Stored data entries
== Segment start ==

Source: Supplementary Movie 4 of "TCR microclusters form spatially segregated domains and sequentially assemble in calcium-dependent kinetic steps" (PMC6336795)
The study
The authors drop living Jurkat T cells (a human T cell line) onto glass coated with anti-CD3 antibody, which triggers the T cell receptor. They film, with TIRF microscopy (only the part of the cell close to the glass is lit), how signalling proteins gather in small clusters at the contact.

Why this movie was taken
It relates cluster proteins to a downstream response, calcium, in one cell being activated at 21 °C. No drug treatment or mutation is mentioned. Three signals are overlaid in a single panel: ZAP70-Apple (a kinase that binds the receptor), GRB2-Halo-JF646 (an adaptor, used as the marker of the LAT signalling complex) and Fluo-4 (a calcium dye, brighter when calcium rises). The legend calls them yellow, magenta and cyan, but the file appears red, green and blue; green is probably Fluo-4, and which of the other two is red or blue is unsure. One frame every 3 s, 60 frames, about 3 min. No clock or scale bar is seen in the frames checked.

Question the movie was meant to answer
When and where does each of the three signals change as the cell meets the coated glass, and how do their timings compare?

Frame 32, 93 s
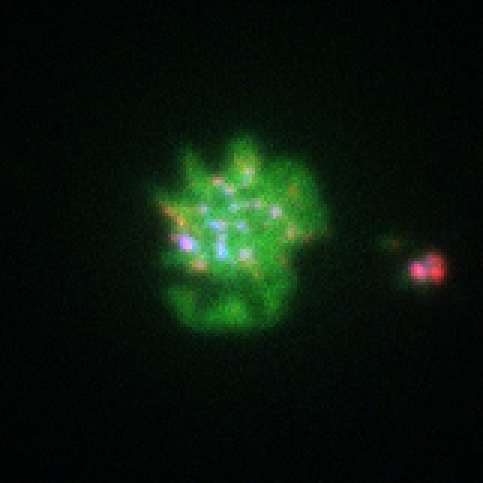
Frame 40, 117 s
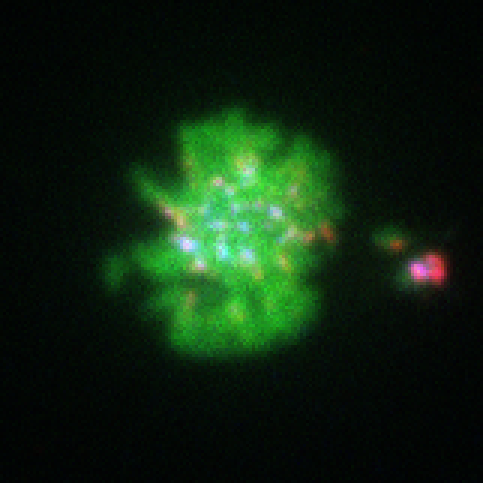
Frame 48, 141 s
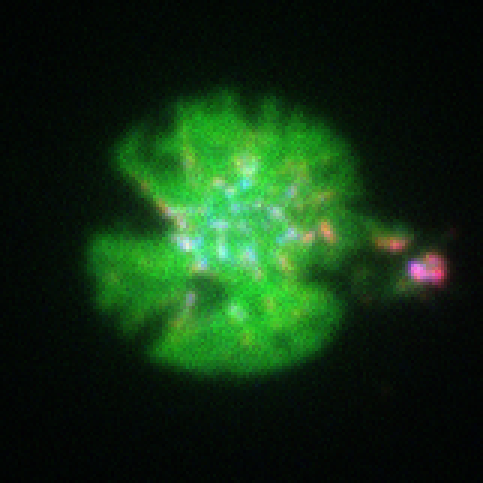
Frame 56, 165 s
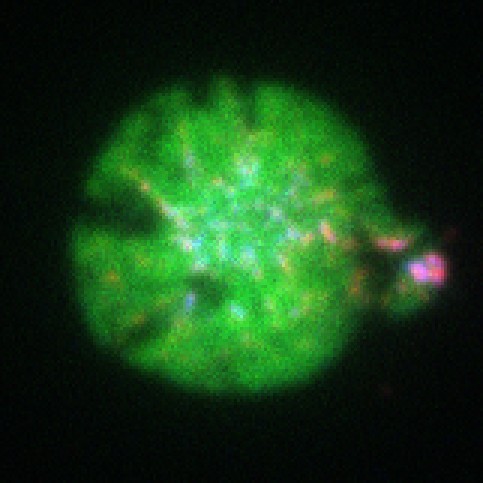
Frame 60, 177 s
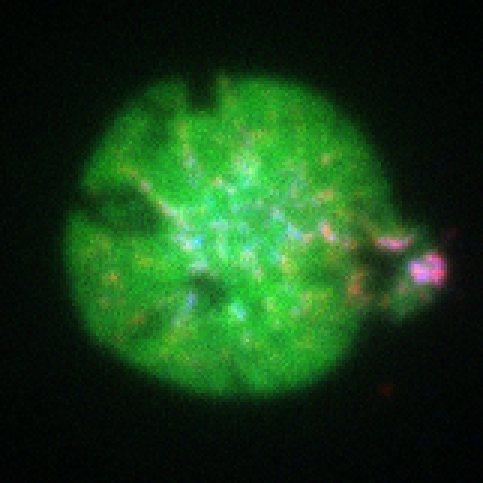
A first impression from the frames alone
GRB2 may sit on the centre-facing side of ZAP70 at sites on opposite sides of the cell. Seen: in later frames the presumed GRB2 signal is offset from the presumed ZAP70 signal at several sites. It lies to the right of the large left cluster, on the inner side of the right-hand row, below the upper lobe cluster and on the main-contact side of the distant contact (about 150-160 s). These offsets point in different directions, mostly toward the cell centre, so one channel shift would not explain them. Known: super-resolution work places LAT and its adaptors beside the ZAP70-containing receptor domain, and adaptor clusters can move inward with actin flow. Inference: receptors and ZAP70 stay on immobile antibody while LAT complexes are pulled or assembled inward, so the segregation would be radially polarised. The lower-lobe punctum does not clearly fit, and the offsets are only one or two pixels.

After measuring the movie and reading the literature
Adaptor GRB2 leans inward from ZAP70
In one filmed T cell, the adaptor GRB2 came to sit slightly closer to the cell centre than the kinase ZAP70 at 26 of 29 established signalling clusters, but two sharper movies of GRB2's partner proteins show no such lean, so it may not be general.

A T cell landing on activating glass builds patches of ZAP70 at its receptors and then adds the adaptor GRB2. The first reader saw GRB2 on the centre-facing side of ZAP70 and proposed inward pull or assembly.

What speaks against a general rule comes first. This is one cell. LAT and SLP76, which join the same complex as GRB2, show no inward preference around ZAP70 in the two TIRF-SIM movies that allow the test (0 of 2). Movie 5, GRB2 against the receptor chain, is ambiguous because the receptor leans as well. Channel registration by beads and blocking actin cannot be run here.

In this cell the lean is real in the pixels. Of 29 clusters present at frame 39, 26 have GRB2 toward the cell centre over frames 49-59, by 0.43 px [0.29,0.57]; the sideways component is zero, 13 of 29. Other choices of centre give 0.28-0.43 px. Injected shifts are recovered. It is absent or slightly reversed at frames 15-20 and weaker when young clusters are included, 0.20 px and 63% inward. Among the reader's sites, the right row and distant contact agree, the large left cluster is small at 0.22 px, and the upper lobe is inward by centroid but not by late cross-correlation; the bar near the distant contact leans the opposite way.

A fixed colour error does not fit, since the shift is at most 0.25 px and the radial term changes sign with time; a focus-dependent error remains possible. Diffuse GRB2 under the cell centre yields only 0.00-0.05 px when simulated.

I first blamed the paper's 27 s delay between ZAP70 and GRB2. It does account for the outer ring, where GRB2 resembles earlier ZAP70. But at the same established clusters the offset is 0.46 px against current ZAP70 and 0.42 against ZAP70 30 s earlier (frame 55, 44 clusters), and ZAP70 itself hardly moves. That explanation is withdrawn for mature clusters. The centroid test that favoured it lost sites and jumped to neighbours.

The cause is untested. Inward actin flow pulling the GRB2 domain is plausible: the paper describes such pull, with some domains detaching and most staying adjacent, and LAT condensates move inward with actin elsewhere (PMC6624021). At the distant contact GRB2 briefly bulges toward the main contact beside fixed ZAP70. The source shows adjacency and delay but, in what I opened, never direction. What is left as new is a small inward polarity of attached clusters, in one cell.

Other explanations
1. Delay plus outward growth. For: outer-ring lag match; centroids at nine sites fall from 0.84 to 0.27 to 0.01 px against ZAP70 0, 30, 42 s earlier, but different sites drop out and windows jump to neighbours (values to -4 px), and at the last two frames the 30 s lag removes little at the large left cluster and the upper lobe. Against: matched sites keep the offset. About 15% for mature clusters; likely for the edge gradient.
2. Colour shift or magnification. For: no beads. Against: global shift at most 0.25 px; fitted radial gain changes sign with time (+0.003/+0.014 to -0.004/-0.008). A focus-dependent change is not excluded. About 10%.
3. Diffuse GRB2 brighter in the centre. Against: simulated GRB2 = ZAP70 puncta plus the measured diffuse signal gives -0.02 to 0.00 px; with a radial GRB2/ZAP70 ratio -0.00 to 0.05. About 5-10%. It and neighbours do inflate raw centroids.
4. Random adjacency of two segregated domains. For: Movies 2 and 3 show no direction. Against in this cell: 26 of 29, tangential 13 of 29. About 5% here.

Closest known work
PMC6336795 (source, opened): adjacent domains, 27 s lag, some signalling clusters detaching under inward actin flow; what is left as new is the direction of the small offset at clusters that stay attached, in one cell. PMC6624021 (opened, passages): LAT condensates move radially inward with actin in Jurkat cells on mobile bilayers; no offset from immobile ZAP70 in the passages read. PMC5964120 and PMC12936205 (abstract openings only): LAT microcluster versus vesicle timing; inward and outward receptor movement. Yokosuka 2005 (Zap70 and SLP-76 microclusters) seen only as a reference, not read; older reports that adaptors move inward from ZAP70 were a lead from memory, not checked.

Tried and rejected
Wrong centre gave NaN, replaced (22). Raw centroids (30) inflated by neighbours. Age-versus-radius regression cannot separate the two (correlation to -0.92); radius predicted the GRB2/ZAP70 ratio better than age (R2 0.61-0.66 vs 0.38-0.50). The first report's claim that the recruitment delay is the main cause failed the matched-site test (41) and is withdrawn for mature clusters.

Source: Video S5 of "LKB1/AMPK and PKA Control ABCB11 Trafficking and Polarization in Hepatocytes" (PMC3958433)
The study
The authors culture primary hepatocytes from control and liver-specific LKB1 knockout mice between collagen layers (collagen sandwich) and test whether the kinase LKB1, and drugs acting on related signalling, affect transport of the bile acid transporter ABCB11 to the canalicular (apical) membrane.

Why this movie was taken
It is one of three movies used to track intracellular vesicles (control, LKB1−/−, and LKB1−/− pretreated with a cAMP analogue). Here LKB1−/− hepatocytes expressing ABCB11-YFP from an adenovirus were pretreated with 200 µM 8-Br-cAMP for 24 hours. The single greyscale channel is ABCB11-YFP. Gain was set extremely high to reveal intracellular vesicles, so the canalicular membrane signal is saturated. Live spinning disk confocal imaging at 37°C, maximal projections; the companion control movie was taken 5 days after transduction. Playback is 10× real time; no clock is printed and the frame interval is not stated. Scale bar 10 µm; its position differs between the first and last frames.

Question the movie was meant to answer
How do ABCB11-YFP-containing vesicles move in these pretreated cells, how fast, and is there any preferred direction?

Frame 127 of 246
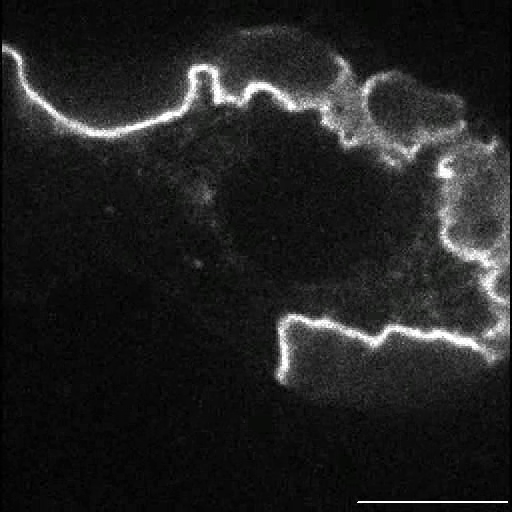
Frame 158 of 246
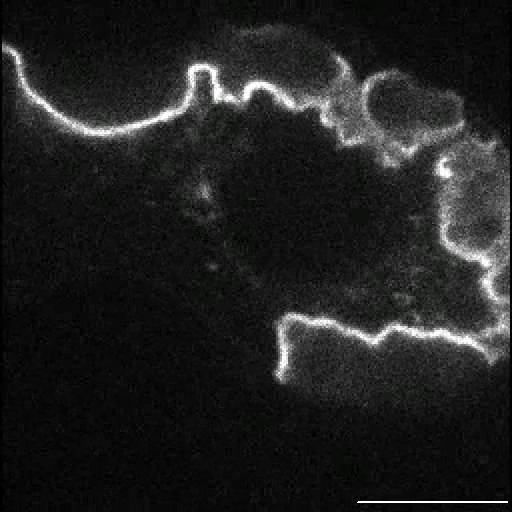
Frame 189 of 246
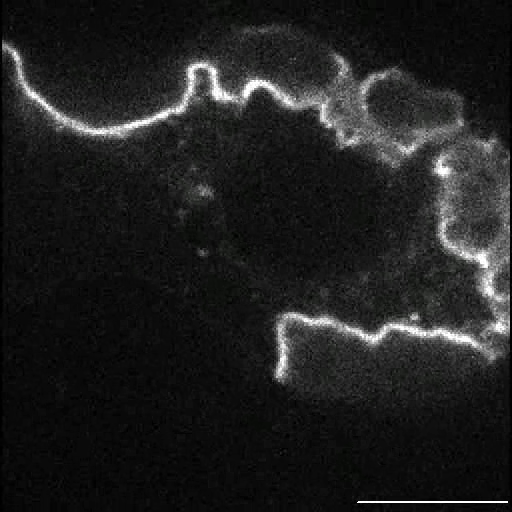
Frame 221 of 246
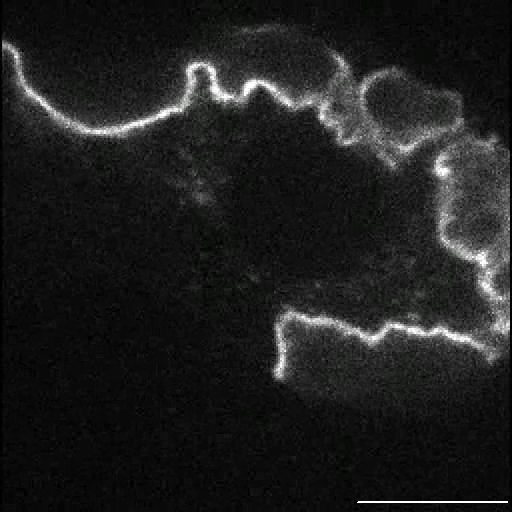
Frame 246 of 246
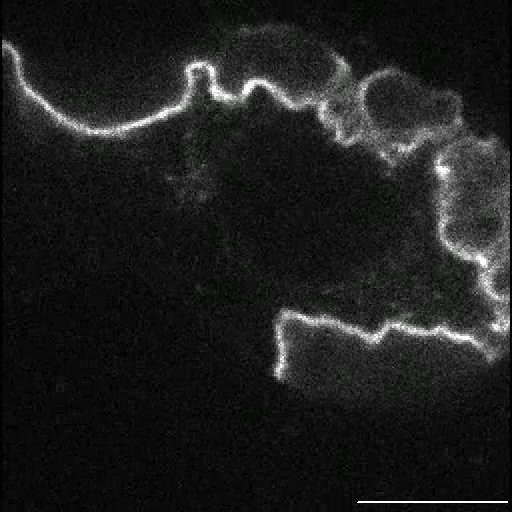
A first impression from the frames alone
A docked ABCB11 carrier brightens, briefly bridges to the apical border, then persists at about half its signal. Seen: one compact spot stays about 1 µm from the border through roughly 100 file frames. It grows more distinct to about frames 190-193 while the surroundings dim, and looks joined to the border around 192-198. It is then weaker and elongated along the membrane (204-239), and blurs into a streak at 246. Established: microtubules hand endosomes to actin near canalicular membranes. Inference: a long-lived subapical station may pass on part of its ABCB11 through a transient tubule or pore and survive, rather than collapsing fully into the membrane. Tubulation, splitting or a focus change would look similar in a maximal projection.

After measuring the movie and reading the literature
A bile-pump spot spreads beside the membrane
One bright spot carrying the bile acid pump lingers just under a liver cell's bile-facing membrane and then dims as it widens, but its faint link to the membrane is barely above the expected blur, and delivery of its cargo is neither shown nor excluded.

Hepatocytes keep a reserve of the bile acid pump ABCB11 just beneath the canalicular membrane. The first reader proposed that one carrier docked there, bridged to the membrane, passed on half its cargo and survived. The decisive tests cannot be run on this file: it is a maximal projection of one channel, the membrane is partly saturated, and no marker or pH-sensitive tag is present. What follows concerns one spot in one cell.

The spot is real. It stands out from about frame 152 to 241, roughly 1 µm from the membrane, and a blind detector follows it for 72 unique frames. Its peak rises about 2.5-fold while the movie fades. Since 84 of 246 frames are near-copies, the bridge rests on three or four images.

The halving is a statement about the peak. From 187-193 to 206-213 the core drops 42%, while lateral spread doubles and a second maximum appears to the left. The fall shrinks as the box widens: 33-37% within ±4 px, but between -12 and +19% change within ±12 px. The signal therefore spread out. That the total was conserved is a weaker statement, because the measurement error is about 14-30%.

Several measurements go against this reading. Just after the bridge the core had already lost 26% with little widening, and one of four backgrounds gives a 40% lower total. The left maximum fades by 218-219 and could be a visiting carrier. By 215-227 the total is down 20-33%. Where that signal went is unknown.

The bridge is weak. Moving the same spot to its measured position explains part of it and a symmetric tail explains all of it; the excess is at most about 2.5 SD. The adjacent membrane does not detectably brighten, though saturation would hide a small gain.

In the other movies, one spot in control S3, chosen by eye, changed from spread to compact with little change in total over that step, although its total had risen 38% a step earlier. No bridge with lasting loss was seen in S3 or S4, but S4 could not be tracked.

The source paper reports velocities, FRAP recovery and a submembrane pool, not this event. A Rab11-positive subapical ABCB11 compartment is known; partial fusion is documented in neurons. Spreading or splitting of such a compartment is the likelier account, with delivery unsupported but not excluded.

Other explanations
(1) Partial or kiss-and-run delivery. For: connection in 3 consecutive unique frames, core down 26% by 201-204, total down 20-33% by 215-227. Against: no membrane gain, connection explicable by blur, wide-box total not clearly lower at 206-213. Partial saturation would hide a small gain. About 0.1. (2) Axial movement in or out of the imaged depth. For: explains brightening, the early core fall and the late loss. Against: does not by itself give two maxima. About 0.2. (3) An unrelated second carrier passes on the left at 209-213 while the first loses signal for another reason; about 0.15. (4) A second vesicle or short tubule makes the bridge: possible, about 0.2 for the bridge alone, which overlaps the others. (5) Repeated frames and block compression: 84 of 246 frames are near-copies, so the bridge is 3-4 images; the spot itself is not an artefact.

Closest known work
Nearest opened: PMC3958433, same cells and movie, a Rab11a recycling pool and submembrane vesicles, but no single-carrier history at the border. PMC7924332 (opened by passages): ABCB11 cycles between the canalicular membrane and a Rab11-positive subapical compartment, citing Wakabayashi 2004 and 2005 (not opened). PMC4217495 (opened by passages): persistent, partial receptor exocytosis in neurons with reopening pores, shown by pH-sensitive tags and TIRF; nearest to the reader's mechanism, with evidence absent here. PMC4873671 (search opening only): apical recycling of Megalin in MDCK cells. Left as new: only the brightness and width history of one spot in one cell.

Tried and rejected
My earlier statement that total is unchanged through 213 was narrowed: a box-width test and pre-event noise show it holds only for wide boxes and within error. A single-Gaussian total was rejected where width hit its bound. The first bridge z-score (2-2.8) ignored the spot's tail and was replaced by templates. The near/far asymmetry test was biased by membrane glow. A blind census of long border tracks (at least 20 unique frames: 40 in S5, 34 in S3, 3 in S4) is not used as a count of carriers, because the search zone covers both sides of the membrane and membrane texture. The S4 single-spot track wandered. Seconds and speeds were not computed because no frame interval is stated.

== Segment end ==

→ Task instructions:
Above are the records; copy from them only the lines starting at the one containing "Frame 127 of 246" and ending at the one containing "Frame 246 of 246", exactly and without pictures.

→ Answer for the task:
Frame 127 of 246
Frame 158 of 246
Frame 189 of 246
Frame 221 of 246
Frame 246 of 246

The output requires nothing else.